**WHAT YOU WILL DO:**
Copy exactly the lines of the data below, beginning with the line with "Frame 6, 0.43 h" and ending with the line with "Frame 161, 48 hrs". Pictures are to be omitted.

**LISTED ENTRIES:**
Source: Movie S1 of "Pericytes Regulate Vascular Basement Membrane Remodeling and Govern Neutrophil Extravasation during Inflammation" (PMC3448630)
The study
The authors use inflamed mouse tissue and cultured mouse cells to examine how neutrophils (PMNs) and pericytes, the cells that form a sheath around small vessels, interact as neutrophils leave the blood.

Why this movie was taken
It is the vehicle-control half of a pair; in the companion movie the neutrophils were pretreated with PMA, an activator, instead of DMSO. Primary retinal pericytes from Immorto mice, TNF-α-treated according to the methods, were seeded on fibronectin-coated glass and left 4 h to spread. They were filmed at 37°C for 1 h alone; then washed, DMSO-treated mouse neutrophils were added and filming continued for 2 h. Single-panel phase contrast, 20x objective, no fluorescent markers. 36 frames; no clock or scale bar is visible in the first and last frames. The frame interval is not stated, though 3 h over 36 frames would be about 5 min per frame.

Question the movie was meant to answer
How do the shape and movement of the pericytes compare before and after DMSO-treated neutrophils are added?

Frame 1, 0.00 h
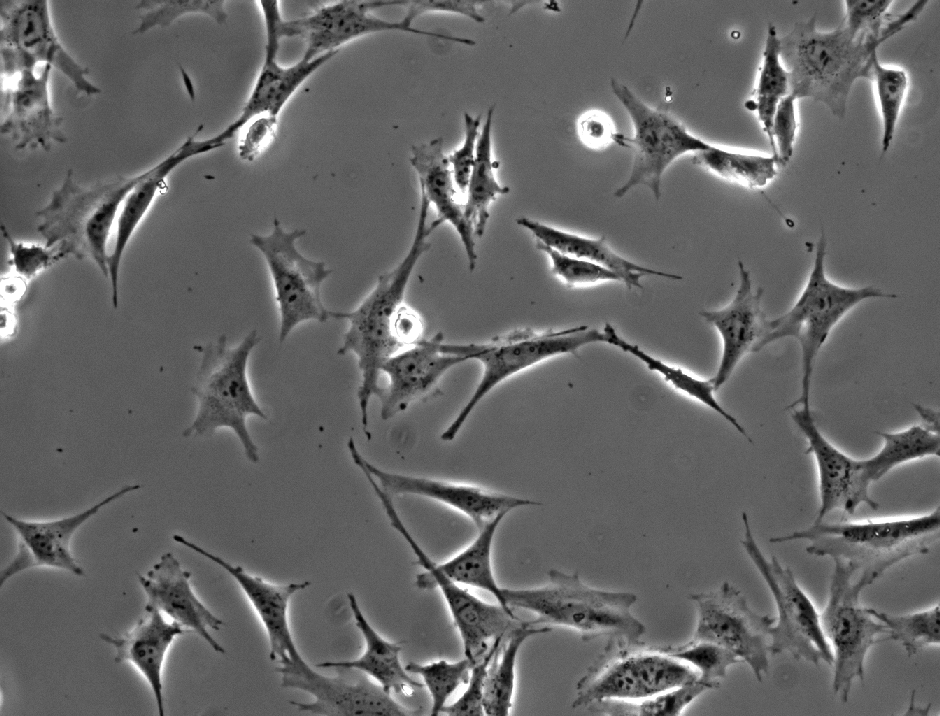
Pericytes wrap small vessels with long, contractile processes, and neutrophils leaving the blood must pass through the gaps between them. Here that sheath is reduced to its cells: TNF-α-treated retinal pericytes on fibronectin, without endothelium, basement membrane or flow. In adherent cells generally, integrins grip the fibronectin, actin polymerization pushes protrusions out, and RhoA/ROCK-driven actomyosin pulls inward. Cell shape reflects that balance, so a relaxing pericyte should lengthen or flatten, and a contracting one should shorten. The first hour supplies each cell's own baseline; the DMSO-treated neutrophils added afterward test whether cells not stimulated with PMA alter it.

By the protocol, the pericytes are still alone. Most have attached and spread into spindles or stars, and the concave edges between their pointed tips suggest tension strung between adhesions. Ruffled margins on some cells suggest active protrusion, while a thin strand trailing from one thick, phase-bright cell is probably a retraction fibre left as its edge withdrew. Many cells touch or overlap through their processes, but open substrate remains, leaving room to extend or migrate. A few round, bright cells are probably dividing, dying or poorly attached pericytes, and should not be counted as neutrophils. One frame cannot yet show movement.

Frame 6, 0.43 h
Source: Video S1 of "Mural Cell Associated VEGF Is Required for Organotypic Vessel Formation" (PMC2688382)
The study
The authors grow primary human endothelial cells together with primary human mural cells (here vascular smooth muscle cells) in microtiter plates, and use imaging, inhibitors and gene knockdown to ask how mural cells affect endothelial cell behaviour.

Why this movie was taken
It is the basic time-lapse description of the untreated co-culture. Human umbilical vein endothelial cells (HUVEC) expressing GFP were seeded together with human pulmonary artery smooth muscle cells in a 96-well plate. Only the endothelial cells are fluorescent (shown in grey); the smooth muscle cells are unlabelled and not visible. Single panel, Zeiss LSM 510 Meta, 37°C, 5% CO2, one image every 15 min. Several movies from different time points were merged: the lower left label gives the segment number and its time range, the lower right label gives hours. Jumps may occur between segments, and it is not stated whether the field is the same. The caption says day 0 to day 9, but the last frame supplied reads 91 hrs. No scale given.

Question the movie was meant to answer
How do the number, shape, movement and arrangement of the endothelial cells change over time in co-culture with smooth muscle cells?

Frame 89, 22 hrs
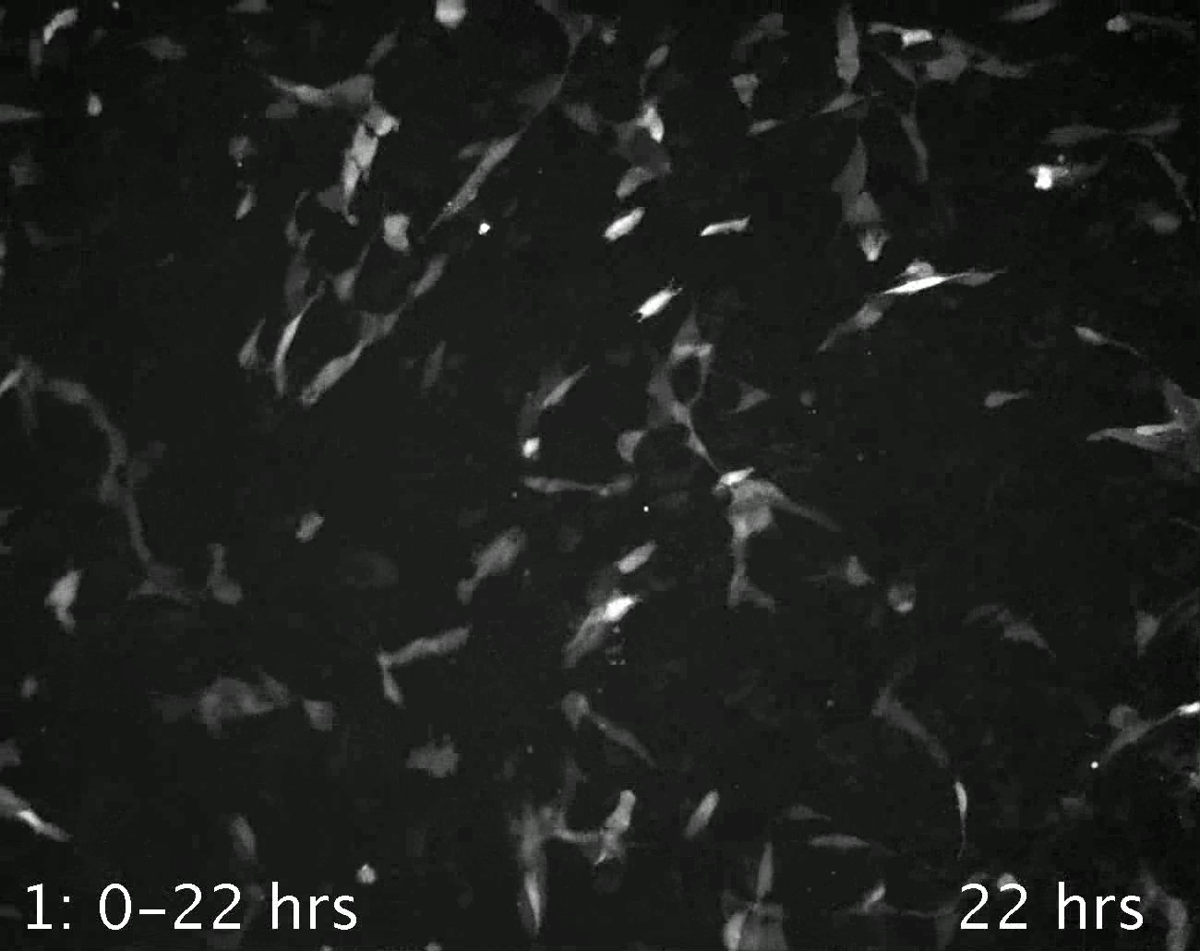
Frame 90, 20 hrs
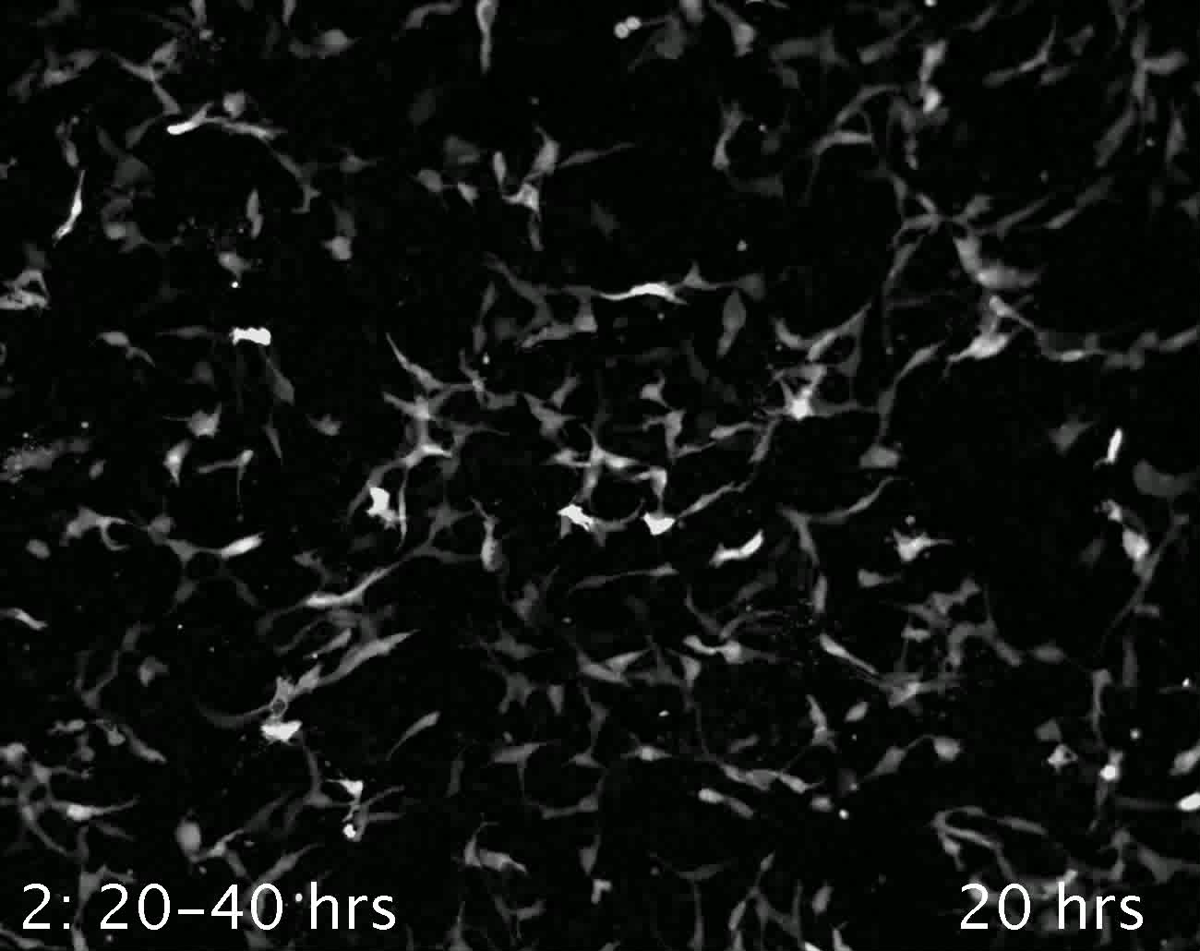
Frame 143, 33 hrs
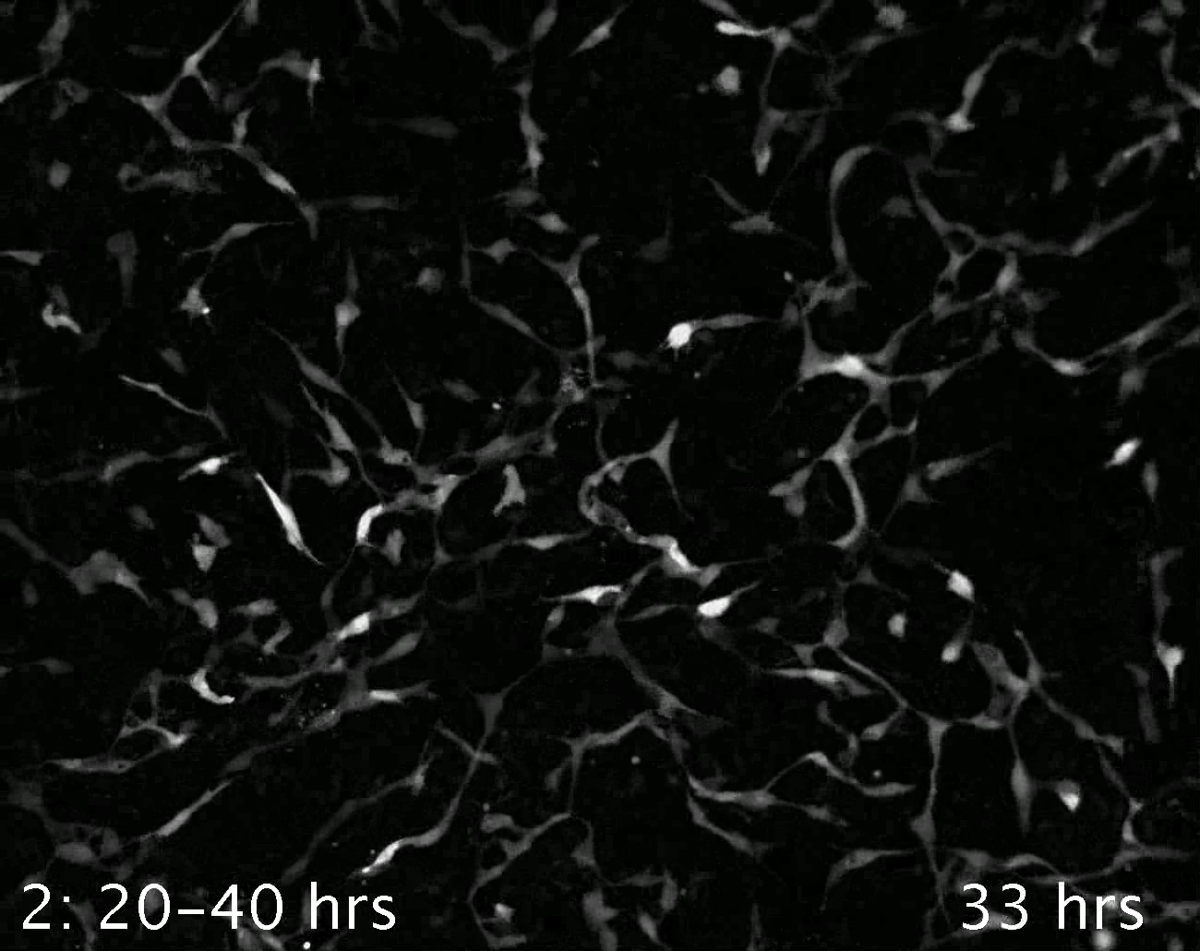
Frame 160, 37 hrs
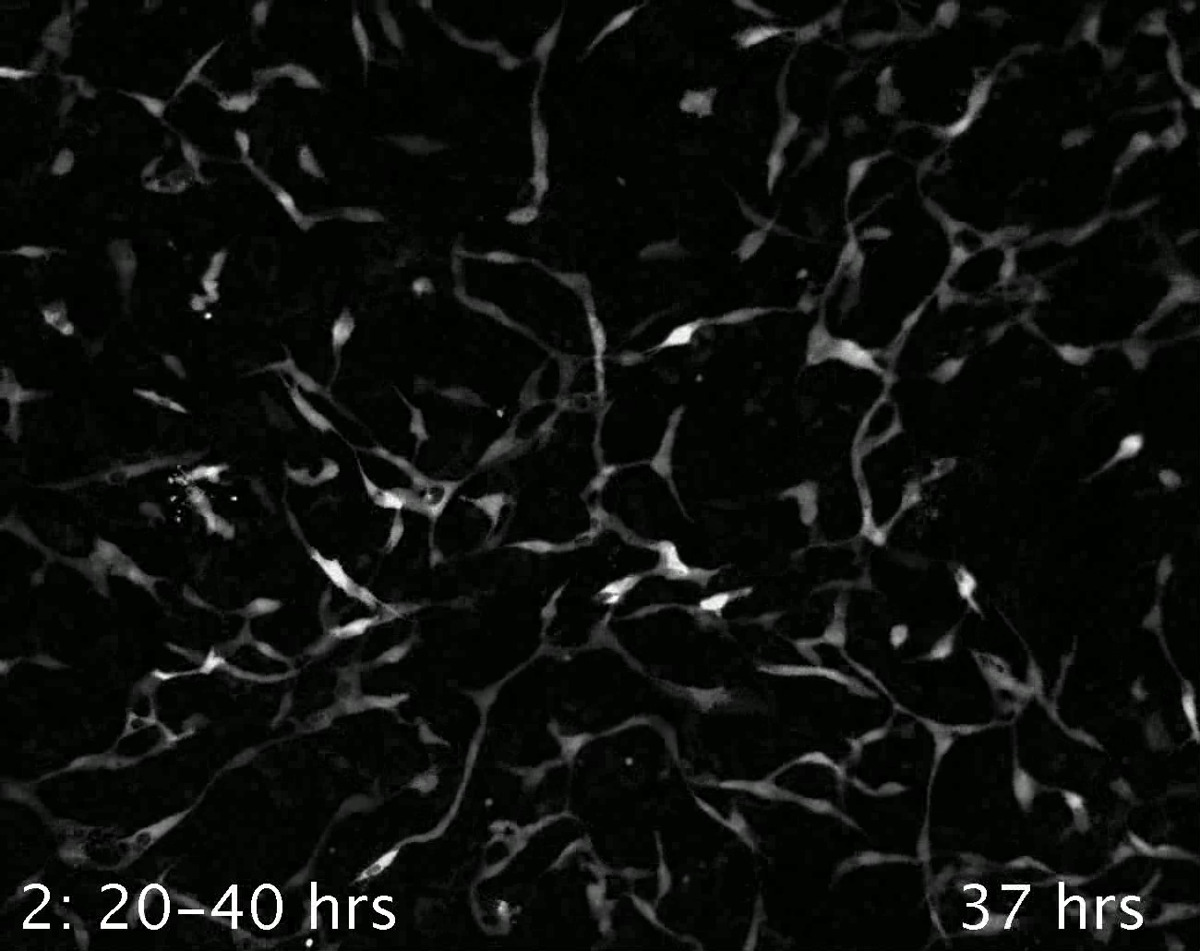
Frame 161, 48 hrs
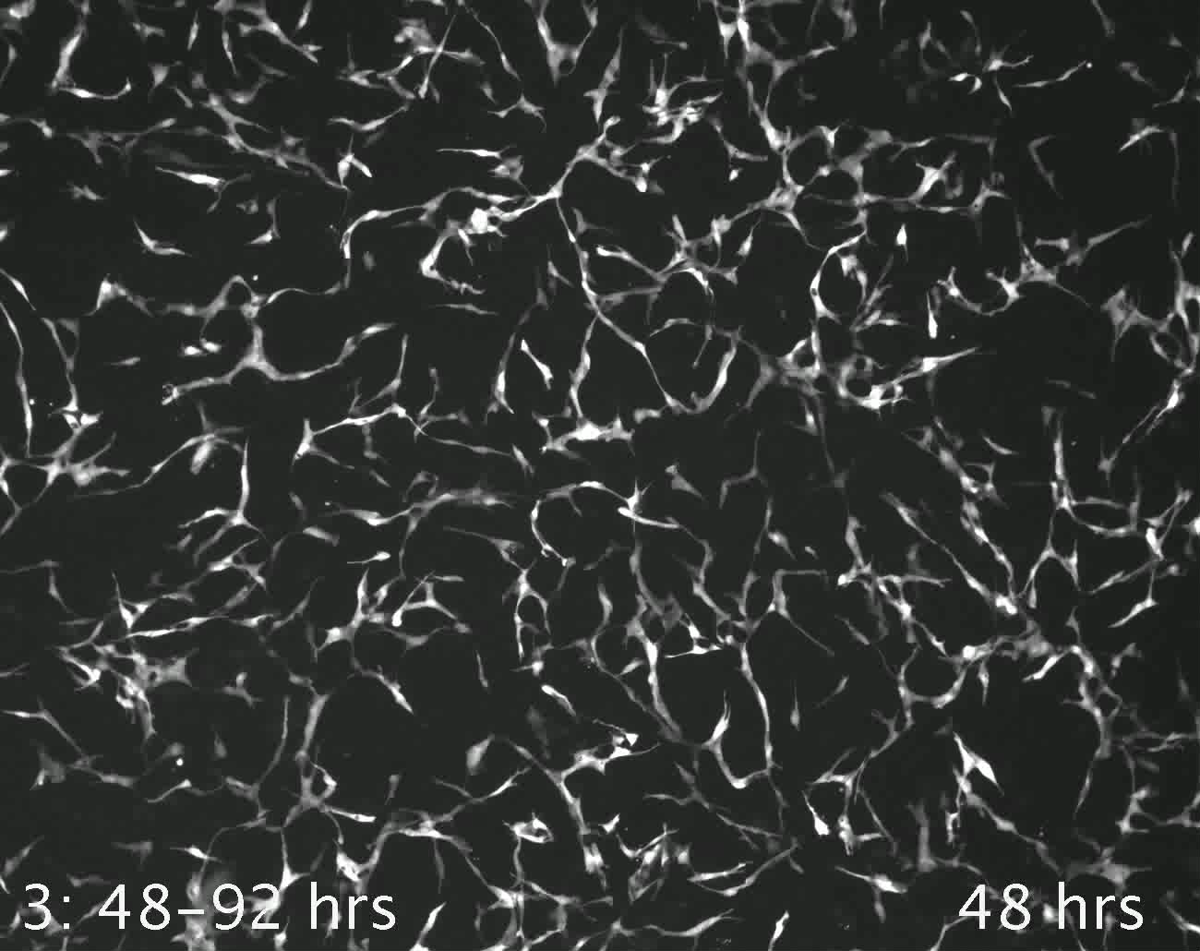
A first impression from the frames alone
Small round holes in the central cords lie at or beside sites where cells had fragmented. Seen: speckled cell bodies appear at two sites inside the central cluster, with the cord curving around the first by 33 h. By 36-37 h small round dark spaces bordered by living cells lie at or close to the same sites. The notes report the deaths and the holes separately and read the holes as vacuoles or gaps. Inference: neighbours may bridge around a dying cell and keep the vacated space open, so death could create small loops, not just remove links. This differs from intracellular vacuoles as a lumen source. The left node also has a hole with no fragmentation noticed before it, so death cannot explain every hole, and two sites could coincide by chance.

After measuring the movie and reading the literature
Hole opens where neighbours covered a dead cell
At one well-seen site, and less clearly at a second, the place where a vessel-lining cell broke up was covered again by living neighbours before a small round hole opened there, so the hole is not a space left by the dead cell; whether it holds swallowed debris was not tested.

The first reader saw small round holes where two endothelial cells had broken up, and proposed that neighbours bridge a dying cell and keep its space open as a loop. The deaths and later holes are real at both places. The proposed order of events is not supported, and a general link between death and holes is not shown.

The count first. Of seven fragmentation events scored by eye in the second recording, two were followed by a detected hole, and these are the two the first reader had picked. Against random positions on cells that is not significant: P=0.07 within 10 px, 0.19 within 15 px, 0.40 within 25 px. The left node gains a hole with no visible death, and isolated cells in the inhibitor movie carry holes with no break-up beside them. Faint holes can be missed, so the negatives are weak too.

**ANSWER SECTION:**
Frame 6, 0.43 h
Source: Video S1 of "Mural Cell Associated VEGF Is Required for Organotypic Vessel Formation" (PMC2688382)
The study
The authors grow primary human endothelial cells together with primary human mural cells (here vascular smooth muscle cells) in microtiter plates, and use imaging, inhibitors and gene knockdown to ask how mural cells affect endothelial cell behaviour.

Why this movie was taken
It is the basic time-lapse description of the untreated co-culture. Human umbilical vein endothelial cells (HUVEC) expressing GFP were seeded together with human pulmonary artery smooth muscle cells in a 96-well plate. Only the endothelial cells are fluorescent (shown in grey); the smooth muscle cells are unlabelled and not visible. Single panel, Zeiss LSM 510 Meta, 37°C, 5% CO2, one image every 15 min. Several movies from different time points were merged: the lower left label gives the segment number and its time range, the lower right label gives hours. Jumps may occur between segments, and it is not stated whether the field is the same. The caption says day 0 to day 9, but the last frame supplied reads 91 hrs. No scale given.

Question the movie was meant to answer
How do the number, shape, movement and arrangement of the endothelial cells change over time in co-culture with smooth muscle cells?

Frame 89, 22 hrs
Frame 90, 20 hrs
Frame 143, 33 hrs
Frame 160, 37 hrs
Frame 161, 48 hrs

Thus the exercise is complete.